= Cirkeline =

Danish comic book character

Cirkeline (Eng: Circleen) is a Danish comic book character, created by Hanne Hastrup in 1957. The character is a little elf with spiky black hair, who wears a red dress with black dots and prefers walking barefoot.

Between 1968 and 1971, the comic was adapted for a series of animated shorts, when Hanne Hastrup wrote the scripts and Jannik Hastrup animated and produced 19 short films for the Danish public TV station Danmarks Radio. The last of the short films, Flugten Fra Amerika (Escape from America) has an anti-American message that prevented it from being broadcast. No new Cirkeline films were released until 1998.

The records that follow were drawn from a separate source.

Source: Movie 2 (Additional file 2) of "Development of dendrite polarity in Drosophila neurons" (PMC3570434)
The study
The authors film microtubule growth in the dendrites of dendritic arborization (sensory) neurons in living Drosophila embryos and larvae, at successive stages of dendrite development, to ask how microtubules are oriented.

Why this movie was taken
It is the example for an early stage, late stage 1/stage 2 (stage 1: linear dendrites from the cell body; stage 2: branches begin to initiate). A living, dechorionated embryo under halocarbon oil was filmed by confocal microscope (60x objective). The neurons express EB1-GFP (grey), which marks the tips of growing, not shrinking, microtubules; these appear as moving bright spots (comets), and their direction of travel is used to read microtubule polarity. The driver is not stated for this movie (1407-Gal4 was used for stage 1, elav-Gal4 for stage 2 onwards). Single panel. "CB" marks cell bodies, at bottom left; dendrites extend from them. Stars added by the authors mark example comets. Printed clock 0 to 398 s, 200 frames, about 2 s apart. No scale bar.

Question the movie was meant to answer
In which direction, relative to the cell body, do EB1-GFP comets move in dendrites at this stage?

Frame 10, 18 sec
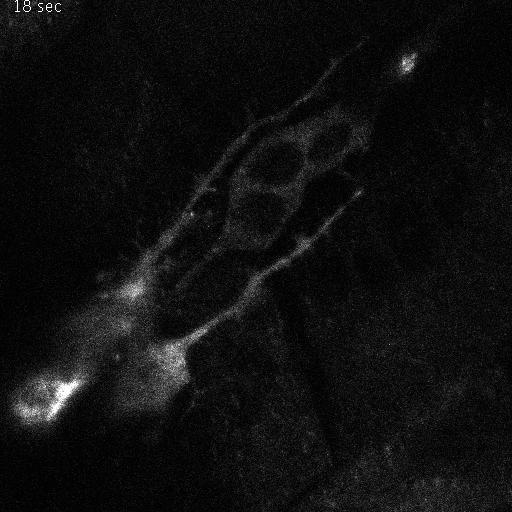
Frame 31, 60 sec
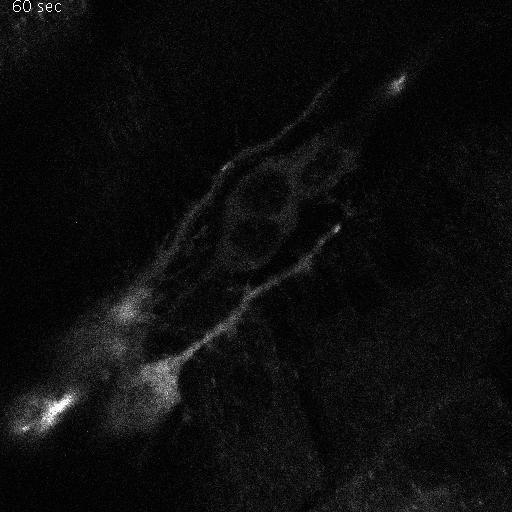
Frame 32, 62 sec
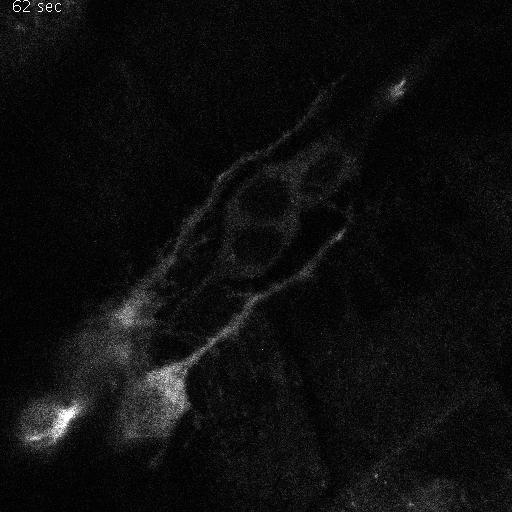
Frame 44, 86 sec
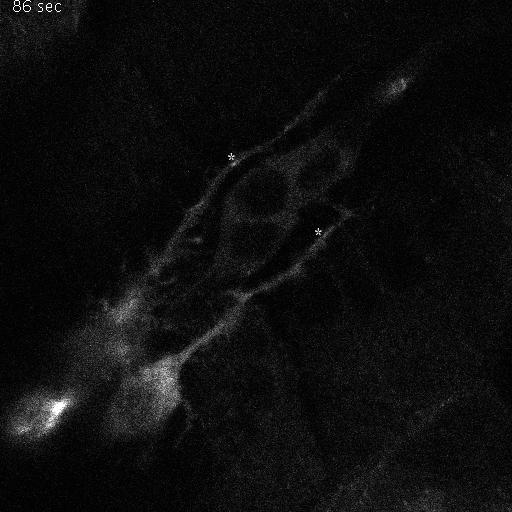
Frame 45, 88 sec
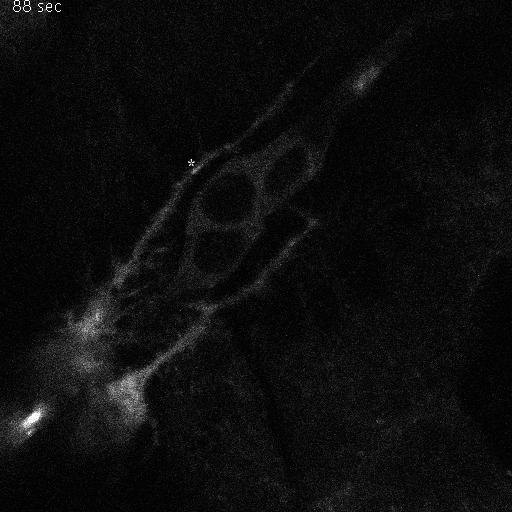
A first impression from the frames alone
Inward-growing microtubules repeatedly begin close to the dendrite's outer end. Seen: two inward EB1-GFP comets are first detected near the thin tip, at about 16 s and 290 s, and then make long runs toward the cell body. Known: a minus-end-out array needs plus ends that start distally. Nucleation near the growing tip has been proposed in worm dendrites. Inference: the embryonic fly dendrite may have a distal site of nucleation or rescue that seeds the later minus-end-out array. Two starts do not establish a site, and existing ends could have resumed growth or come into focus.

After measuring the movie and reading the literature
Some inward-growing microtubules start near dendrite tips
In young fly sensory dendrites, 5 of 12 microtubules seen to start growing toward the cell body did so near the dendrite's outer end, but that is too few and too dependent on visibility to show a special start site, and such tip starts were reported in a related fly neuron in 2020.

The question is whether inward-growing microtubules, the kind that later fill the mature fly dendrite, start near its outer end. The tests that could prove a start site, imaging nucleation proteins or cutting the tip, cannot be run on this movie. The tests that could be run do not settle it.

Kymographs of the two dendrites show clear EB1 comets moving both ways, above a shuffled-frame null. Both flagged comets are real. The first was not seen to start: it is already in the distal dendrite in frames 1-3, so its birth precedes the movie. The second traces back to about 276 s, 27 px (roughly 2 µm) from the tip, but the tissue jerks soon after it appears. Fainter comets also begin near the tip at frames 127-130 and 161. Others clearly begin along the shaft, including the one starred at 86-88 s, which starts about 94 px from the tip.

Over both dendrites, 5 of 12 uncut inward starts lie within 35 px of the tip, against 1.8-2.3 expected (p=0.02-0.06). Stricter start calls remove the excess (2 of 10 within 30 px, p=0.51). A positive control adds a bias: synthetic inward comets in the innermost quarter were mostly missed while outer ones were found more often, all of them when bright. Some of the distal excess may therefore be visibility.

The stage 1 movie repeats the pattern only weakly. In its right dendrite 3 of 5 inward starts are at the tip, in its left 0 of 4, together 3 of 9 (p=0.13). Two of the three appear while the tip is brightening, so they may be existing ends coming into focus; one, at frame 59, starts in steady light. Movie 4 gave no clear tip start, Movies 3 and 7 could not test it, and Movies 5 and 6 were not opened.

What is seen is that some inward comets first appear near the tip and most do not. That a tip site makes them is untested, and EB1 cannot tell new nucleation from regrowth. A distal zone remains the likeliest single cause of the tip starts, at about 45%, with no preferred site close behind.

The source paper counts direction only. The idea is not new: Liang and colleagues reported in 2020, in embryonic class I fly neurons, comets generated near the dendrite tip and moving to the cell body, and showed a growth-cone organiser in worms. A 2026 paper argues for tip-based organisation in class IV fly neurons but could not image tips. At most, a weak instance in dorsal neurons remains. I score it low.

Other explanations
1. No preferred site: starts lie all along the shaft, and distal ones are easier to see. For: 7 of 12 starts are further than 35 px from the tip; strict p=0.28-0.51; synthetic proximal comets are often missed. Against: the borderline excess with looser starts. About 40%.

2. Movie edge, focus or movement reveals existing comets. True for comet 1; possible for comet 2 and for two of three Movie 1 tip starts. Less likely for frames 127-130 and 161: contrast fluctuates over frames 119-159 without a step at these starts. About 25% as the whole account.

3. Outward-growing ends turn back at the tip. For: an outward comet reaches pixel 342 at frame 120 and an inward one appears at about 321 at frame 127; in the lower dendrite opposite tracks overlap near pixel 200 at about frame 120. Against: no turn was resolved; could be chance. About 10%.

4. Rescue of existing minus-end-out microtubules: cannot be separated from nucleation.

These overlap, so the figures need not sum to 1.

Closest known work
PMC7375809 (Liang et al., eLife 2020; opened) is the nearest. Same: EB1-GFP in fly embryonic class I da neurons during early outgrowth; Figure 1 supplement 1D and Video 2 are described as comets 'generated from a region near the tip of the dendrite and moving toward the cell body'. Differs: ventral vpda rather than the dorsal neurons here; mechanism tested in worm PVD. I read text and legend, not the figure.

PMC13739272 (Davies et al., eLife 2026; opened). Same: tip-based organisation argued in fly da neurons. Differs: class IV; comets from tips could not be imaged.

PMC7067398 (branch-point nucleation in fly dendrites; abstract only). Differs: branch points.

Left as new: at most a weak instance in dorsal neurons.

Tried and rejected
A first KS test of inward starts against uniform gave p=0.005 over the whole length and p=0.07 over the outer 70%; rejected because it counted duplicate tracks and ignored run length. The tracker jumped between neighbouring tracks, so starts were cross-checked on the score map. Tracks were merged by hand, so counts are not blind. Frames 62-69, 72-81, 7, 114 and 144 were masked. My earlier reading of Movie 1 as good independent support was dropped after a check: two of three tip starts coincide with the tip brightening. The apparent two-way distal patch in the left dendrite of Movie 1 is also not counted as tip support: its inward start (pixel 180) is about 50 px short of the end. One script failed and was replaced.

The first Cirkeline book was published in 1969, and in 1998, she took the leap to the big cinema screen in the first of 3 feature films. Cirkeline became a brand, which has grown stronger and stronger ever since and today there are 9 books, music CDs and a range of products from underwear to cups and plates.

Several of the film's songs, written by Hans-Henrik Ley, have become classics - e.g. "Bim, Bam, Busse" ("Mile, Male, Mole"), "Snemusen Knud" ("Knut the Snowmouse") and "Cirkeline har fødselsdag" ("Circleen's birthday").

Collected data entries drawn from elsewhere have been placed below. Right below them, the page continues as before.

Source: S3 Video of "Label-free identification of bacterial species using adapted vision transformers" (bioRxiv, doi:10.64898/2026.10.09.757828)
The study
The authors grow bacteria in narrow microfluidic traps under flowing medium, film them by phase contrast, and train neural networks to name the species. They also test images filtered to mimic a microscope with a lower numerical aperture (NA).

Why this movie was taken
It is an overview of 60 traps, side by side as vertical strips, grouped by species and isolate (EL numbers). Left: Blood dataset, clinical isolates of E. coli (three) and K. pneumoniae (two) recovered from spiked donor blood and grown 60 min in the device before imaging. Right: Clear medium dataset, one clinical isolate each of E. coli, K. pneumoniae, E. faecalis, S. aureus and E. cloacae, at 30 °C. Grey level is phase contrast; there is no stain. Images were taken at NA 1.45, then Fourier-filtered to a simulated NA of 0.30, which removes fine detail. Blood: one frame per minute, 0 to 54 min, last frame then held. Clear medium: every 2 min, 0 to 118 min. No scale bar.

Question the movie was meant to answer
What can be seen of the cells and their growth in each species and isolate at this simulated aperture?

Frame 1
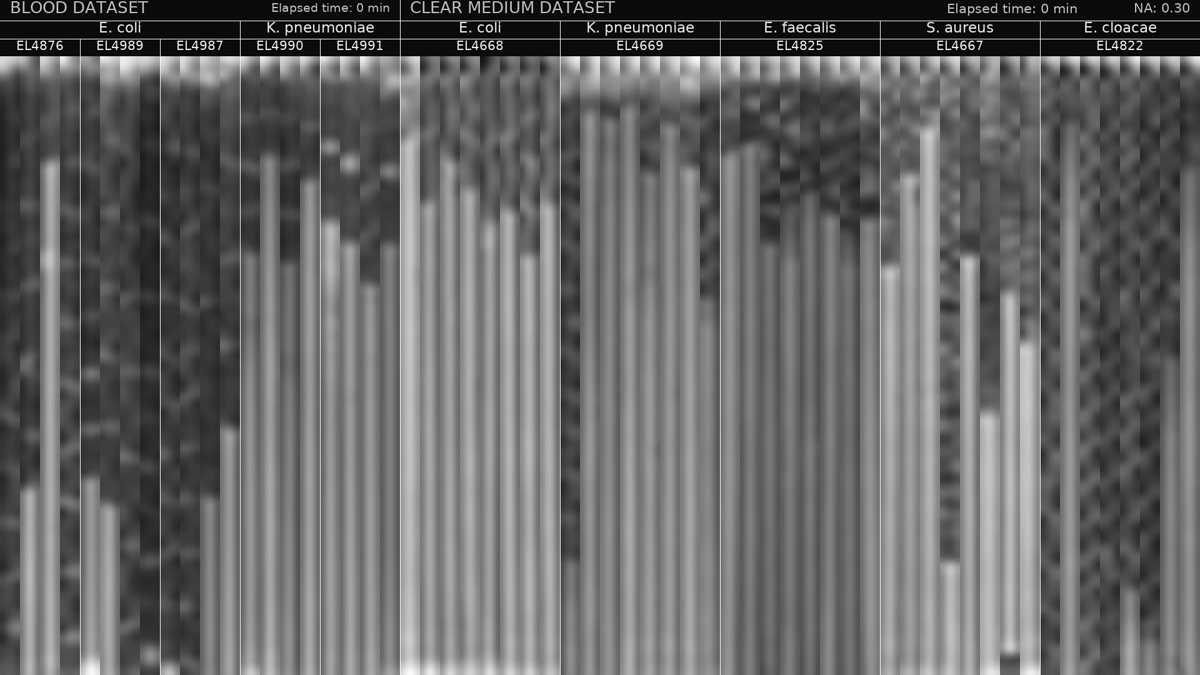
Each strip is one microfluidic trap, in which bacteria grow in confinement while flowing medium supplies nutrients and removes waste. Rod-shaped *E. coli*, *K. pneumoniae* and *E. cloacae* normally elongate and divide across their length; the cocci divide differently, *E. faecalis* into pairs and short chains and *S. aureus* in successive planes into clusters. Since a trap allows expansion mainly along its axis, growth should lengthen the packed column toward the empty end, probably the open one. The movie probes whether that growth, and each species' packing, survive the loss of optical detail.

At time zero the cells lie as dark, mottled columns from the upper end, while the smooth, paler stretches are most likely empty medium. Occupancy is very uneven. *E. coli* from blood and *E. cloacae* already fill many traps, whereas blood *K. pneumoniae* and most clear-medium *E. coli*, *K. pneumoniae* and *E. faecalis* hold short columns; *S. aureus* varies widely. These differences may reflect loading and, for blood isolates, the preceding 60 min of growth, so one frame cannot rank growth rates. Paler bands in blood *E. coli* probably mark gaps between cells, and *E. cloacae* shows an oblique, staggered texture, but at NA 0.30 individual outlines and septa are mostly unresolved.

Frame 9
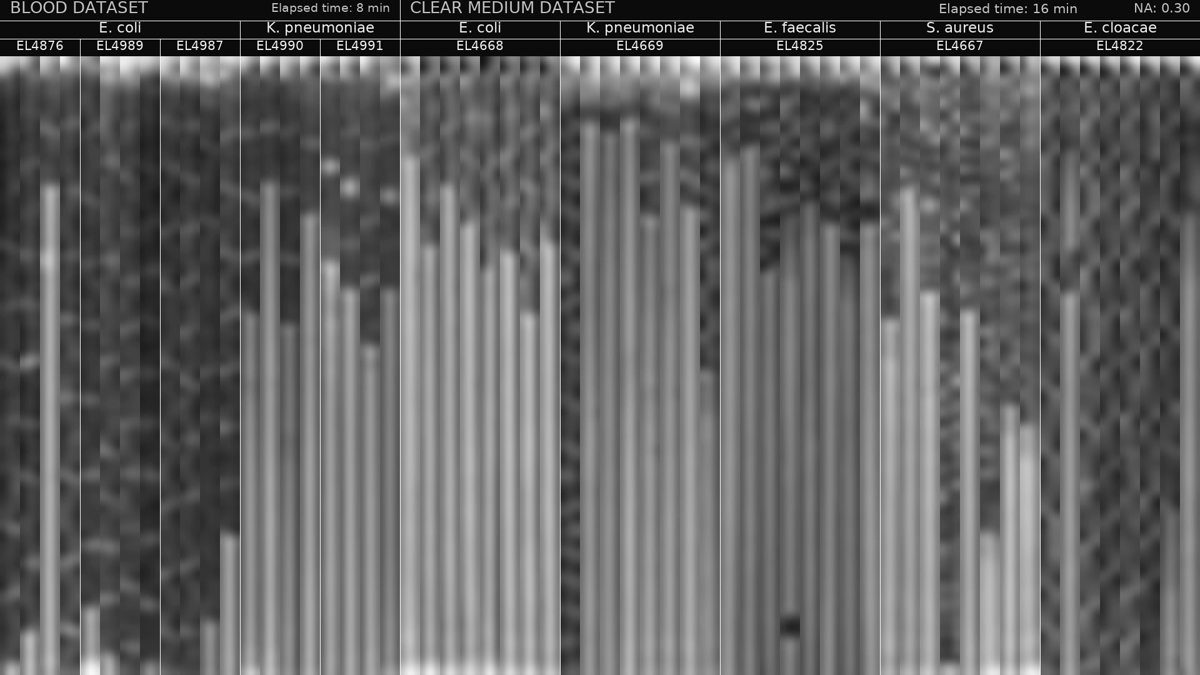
The rods are growing along the whole length of their columns, and the combined elongation pushes each free front toward the empty end. Longer columns advance farther in the same time, as expected if cells throughout the trap keep growing rather than only those at one end. In blood, *E. coli* and *K. pneumoniae* EL4990 columns lengthen by roughly 30–35% in 8 min, a doubling time near 20 min, and all four EL4991 columns by slightly less, 27–29%. In clear medium, *E. coli* and most *K. pneumoniae* need 16 min for a gain near 30%, whereas *E. cloacae* gains about 50% where a front can be followed. The slower clear-medium growth may reflect 30 °C, but isolate and growth history also differ. The oblique *E. cloacae* pattern stretches along the trap, so its cells are probably lengthening.

*E. faecalis* advances least. New cells also arrive: an *S. aureus* group appears at the lower end and joins its column within about 4 min, and an *E. cloacae* body lodges beyond a pale stretch. Medium flowing past the stop (PMC12416834) probably carries them in, as it may the dark body, a loose cell or pair, now entering an *E. faecalis* trap.

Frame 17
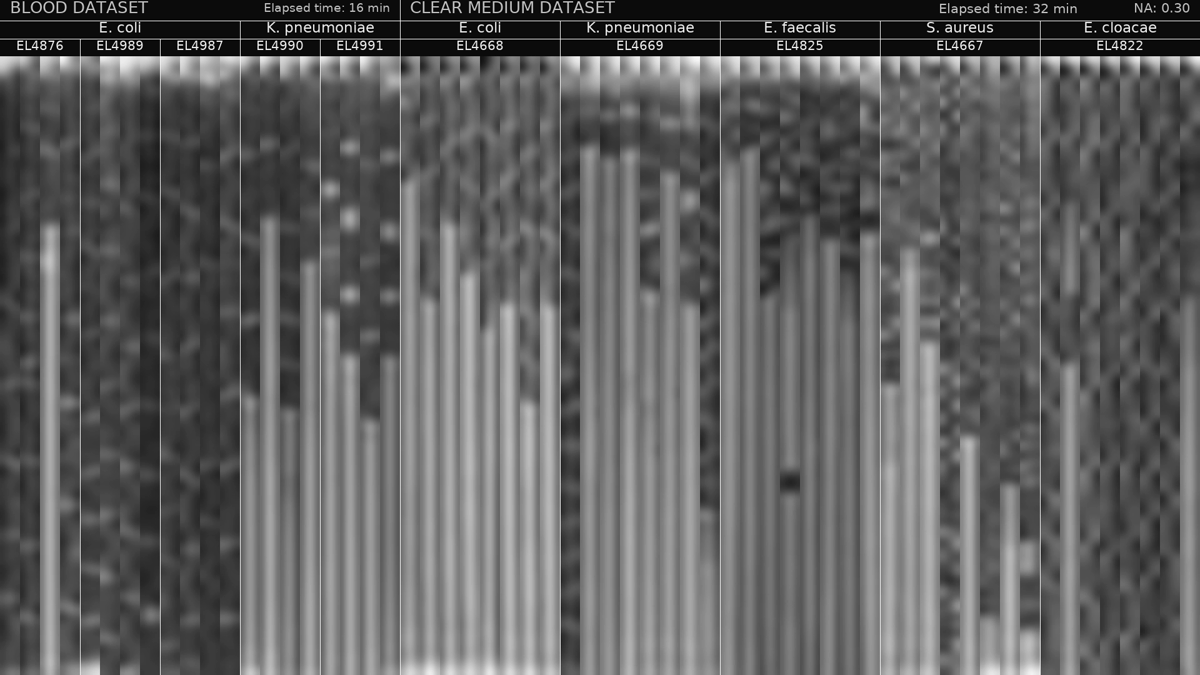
The blood rods repeat the same fractional gain, so their columns are growing exponentially rather than by a fixed length per minute. *E. coli* and *K. pneumoniae* EL4990 again add about a third in 8 min, EL4991 slightly less. Over 16 min, clear-medium *E. coli* adds about a third, *E. cloacae* about 60%, and *K. pneumoniae* now about half, outpacing *E. coli*. *K. pneumoniae* and *E. cloacae* have therefore sped up, and since long *K. pneumoniae* columns do so too, the cause is probably adaptation rather than column length. The oblique *E. cloacae* repeat keeps lengthening to about twice its starting value, so these cells seem to elongate faster than they divide, as bacteria do after a nutrient upshift (PMC10163005). Pale gaps in blood EL4991 move down with the column. One short clear-medium *K. pneumoniae* column drifts off its stop and opens internal gaps, which exaggerates its advance.

*E. faecalis* columns gain roughly 10% or less. The loose body moves the other way, toward its column; this species is generally non-motile, so flow through the trap probably carries it. Some *S. aureus* fronts advance in bursts, and one trap suddenly gains a cluster beyond a pale gap. Arriving or sliding cells explain this better than division.

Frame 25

The character has been loved by children for generations, and has her own app and a significant following on Facebook.

==Films==
Cirkeline appears in the following animated feature-length films:
- Circleen: City Mouse, Cirkeline: Storbyens mus (1998, Denmark)
- Circleen: Mice and Romance, Cirkeline 2: Ost og Kærlighed (2000, Denmark)
- Circleen and World's smallest superhero, Cirkeline og Verdens mindste superhelt (2004, Denmark)
- Circleen, Coco and the Wild Rhino, Cirkeline, Coco og det vilde næsehorn (2018, Denmark)

==Video Games==
Circleen: City Mouse (1998, PC), an interactive story-game based on the film of the same name was released on CD-ROM in 1998. The game was developed by Gonzoft.

The mobile game Cirkeline (2012, iOS) was released on the 12th of January 2012. The game was developed by Betapilot.
==Stamps==
In 2002, Post Danmark (the Danish postal service) made four postage stamp featuring Danish comic book characters. The stamps featured Cirkeline, Valhalla, Rasmus Klump, and Jungledyret Hugo.